• Exercise aim:
The lines below starting at the line containing "The authors ask" and ending at the line containing "Continued from: Frame 150, 89.4 s" are to be repeated exactly, with both ends kept and nothing else added.

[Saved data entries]
........
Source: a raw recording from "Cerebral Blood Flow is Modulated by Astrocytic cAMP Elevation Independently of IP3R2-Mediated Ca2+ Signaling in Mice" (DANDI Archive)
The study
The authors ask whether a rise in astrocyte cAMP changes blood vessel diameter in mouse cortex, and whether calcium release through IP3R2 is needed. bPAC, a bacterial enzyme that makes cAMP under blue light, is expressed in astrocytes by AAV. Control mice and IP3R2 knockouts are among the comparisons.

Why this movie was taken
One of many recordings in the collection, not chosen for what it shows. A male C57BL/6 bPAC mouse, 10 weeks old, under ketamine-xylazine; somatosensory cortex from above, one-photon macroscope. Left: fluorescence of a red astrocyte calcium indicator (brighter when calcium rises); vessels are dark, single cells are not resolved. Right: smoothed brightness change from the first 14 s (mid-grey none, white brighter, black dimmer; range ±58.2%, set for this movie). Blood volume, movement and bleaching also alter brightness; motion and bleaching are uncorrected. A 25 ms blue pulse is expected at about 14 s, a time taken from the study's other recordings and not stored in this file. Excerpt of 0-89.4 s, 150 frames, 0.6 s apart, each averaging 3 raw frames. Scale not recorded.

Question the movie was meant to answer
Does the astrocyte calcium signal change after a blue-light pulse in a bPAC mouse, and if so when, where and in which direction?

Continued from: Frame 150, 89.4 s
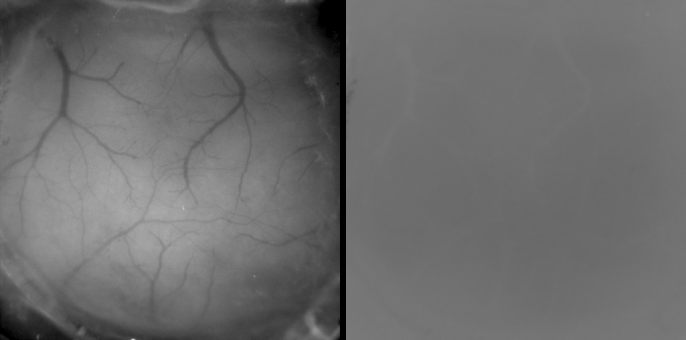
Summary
Astrocytes store calcium in the endoplasmic reticulum and normally release it through IP3 receptors. Here bPAC should let a blue pulse raise cAMP inside them directly. They stay at rest until 15.0 s, then calcium lifts faintly at 15.6 s and climbs steeply from 16.2 s. Cortex across the window responds largely in place, most strongly in the central and lower part; the outer cortex lags the core by only about half a second, without a visible travelling front. The core reaches about 50% above rest at 18.0 s and exceeds the map's 58% limit from 19.2 to 21.0 s, so its true peak is hidden. Most of the rest peaks at 20.4-21.0 s.

Clearance, probably by SERCA and membrane pumps, then dominates. The core falls to about 25% at 25.2 s, and most cortex is near rest by 28.8 s, the lower left flank last, at about 32 s. The signal then undershoots, to roughly 11-12% below rest in the core by 48 s. It eases to 8-9% by 68 s and ends at 9-10%. Lower calcium, more capillary blood or bleaching could contribute. No second release is seen. The large pial vessels change by no more than one or two percent during the rise; the left trunk and its branch end about 2-3% narrower, close to the limit of reading.

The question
Largely answered. The astrocyte calcium signal rises about one to two seconds after the expected pulse (15.6-16.2 s), across most of the window and strongest in central and lower cortex (18.0-20.4 s). It falls from 21.0 s and nears rest by 28.8 s. A direct light effect on the indicator is unlikely: the photoactivation known for one red indicator is immediate and halves within a second (PMC3586699), and two control mice given the same pulse show no rise. A repeat recording of this mouse rises by about 40% and two other bPAC mice by about 10-16%, all with the same sign and a similar onset.

That comparison supports bPAC as the cause, although the controls are different, female mice and the pulse time is not stored in this file. The later dip (30-89.4 s) is real as a brightness change but not established as lower calcium. IP3R2 as the route is not tested. Forskolin, which raises cAMP, also raises calcium in cultured astrocytes (PMC10706453), so a cAMP-to-calcium link has a precedent.

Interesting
First, the signal undershoots for about a minute. Steady fading takes only about 1% from the controls by 45 s and 3% by the end, so bleaching probably explains a minor part. Depleted stores or altered pumping could hold calcium low, or capillary blood volume could stay raised. The partial recovery at 59-66 s comes as several pial vessels narrow by one to two percent, which hints at blood but is a small, shared drift. Simultaneous haemoglobin reflectance imaging, a calcium-insensitive red reporter and a no-pulse bleaching control would separate these.

Second, response size and recovery time partly separate. The core leads the rise, yet the lower left flank, nearly as strong and peaking with the rest, takes about a second longer to fall by half and crosses rest two seconds later. This could reflect local differences in clearance or cAMP lifetime. The order is clear within this one recording, its meaning is not. Repeated pulses, light-dose mapping and a cAMP sensor would test it.

Third, the dip follows the rise: across the window, cortex that brightens more later dims more, and the bPAC recordings with larger rises also dip further. The dip may therefore follow local activation. Uneven indicator over a non-indicator background would make the same map, so confidence is moderate. Histology for both proteins, and varying the pulse to see whether rise and dip scale together, would test it.

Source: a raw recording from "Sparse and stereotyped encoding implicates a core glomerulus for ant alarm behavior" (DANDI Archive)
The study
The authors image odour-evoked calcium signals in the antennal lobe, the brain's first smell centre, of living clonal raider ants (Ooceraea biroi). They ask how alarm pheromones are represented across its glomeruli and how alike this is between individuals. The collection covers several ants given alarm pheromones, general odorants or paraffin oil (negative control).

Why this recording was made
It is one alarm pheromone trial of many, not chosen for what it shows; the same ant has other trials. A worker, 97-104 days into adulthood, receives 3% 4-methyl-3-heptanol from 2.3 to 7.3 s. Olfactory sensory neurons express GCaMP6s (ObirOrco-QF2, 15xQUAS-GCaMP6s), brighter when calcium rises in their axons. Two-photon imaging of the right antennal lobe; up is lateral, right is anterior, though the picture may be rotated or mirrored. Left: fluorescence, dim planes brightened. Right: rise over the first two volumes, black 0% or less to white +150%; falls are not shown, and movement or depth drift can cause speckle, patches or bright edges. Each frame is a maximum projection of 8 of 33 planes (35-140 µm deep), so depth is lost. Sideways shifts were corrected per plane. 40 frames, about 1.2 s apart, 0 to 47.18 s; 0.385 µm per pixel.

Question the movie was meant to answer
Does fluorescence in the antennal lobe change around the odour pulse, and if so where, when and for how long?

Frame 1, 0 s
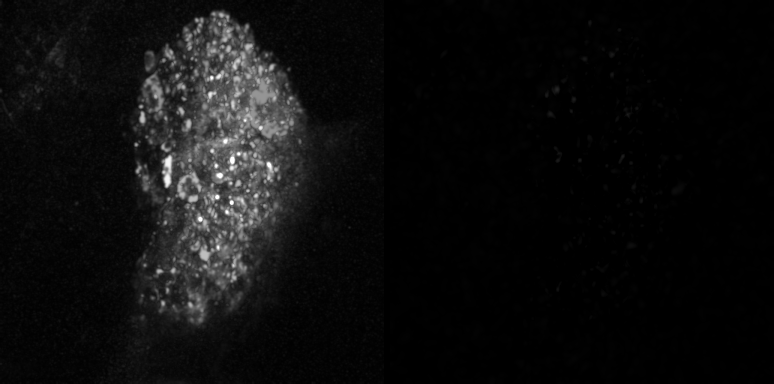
The lobe is at rest: the pheromone has not yet arrived, and the olfactory sensory axons carry only their baseline calcium. These neurons sit in the antenna, where odorant receptors paired with the co-receptor Orco turn odour binding into spikes. In insects generally, axons carrying the same receptor converge on one or a few glomeruli, where they excite projection neurons and local interneurons. Clonal raider ants have roughly 500 glomeruli, reflecting their large receptor family.

Because GCaMP6s is made only in Orco-positive neurons, resting fluorescence fills the elongated lobe and nearly stops at its border, leaving the neighbouring brain dark. The texture is uneven: a few ring-like outlines near one edge are probably terminals crowded at glomerular rims, as in other Hymenoptera, while the many bright specks could be axon varicosities, reporter aggregates or autofluorescent granules. Their brightness alone does not indicate activity.

The change map is almost empty, with faint scattered flecks and no glomerulus-sized patch; that is expected, since this volume helps define the baseline. The experiment asks whether 4-methyl-3-heptanol, an alarm pheromone, recruits a few glomeruli or many. Calcium should rise in terminals whose receptors detect it, and GCaMP6s should report the decline with some lag.

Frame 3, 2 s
........
• Solution for this problem:
The authors ask whether a rise in astrocyte cAMP changes blood vessel diameter in mouse cortex, and whether calcium release through IP3R2 is needed. bPAC, a bacterial enzyme that makes cAMP under blue light, is expressed in astrocytes by AAV. Control mice and IP3R2 knockouts are among the comparisons.

Why this movie was taken
One of many recordings in the collection, not chosen for what it shows. A male C57BL/6 bPAC mouse, 10 weeks old, under ketamine-xylazine; somatosensory cortex from above, one-photon macroscope. Left: fluorescence of a red astrocyte calcium indicator (brighter when calcium rises); vessels are dark, single cells are not resolved. Right: smoothed brightness change from the first 14 s (mid-grey none, white brighter, black dimmer; range ±58.2%, set for this movie). Blood volume, movement and bleaching also alter brightness; motion and bleaching are uncorrected. A 25 ms blue pulse is expected at about 14 s, a time taken from the study's other recordings and not stored in this file. Excerpt of 0-89.4 s, 150 frames, 0.6 s apart, each averaging 3 raw frames. Scale not recorded.

Question the movie was meant to answer
Does the astrocyte calcium signal change after a blue-light pulse in a bPAC mouse, and if so when, where and in which direction?

Continued from: Frame 150, 89.4 s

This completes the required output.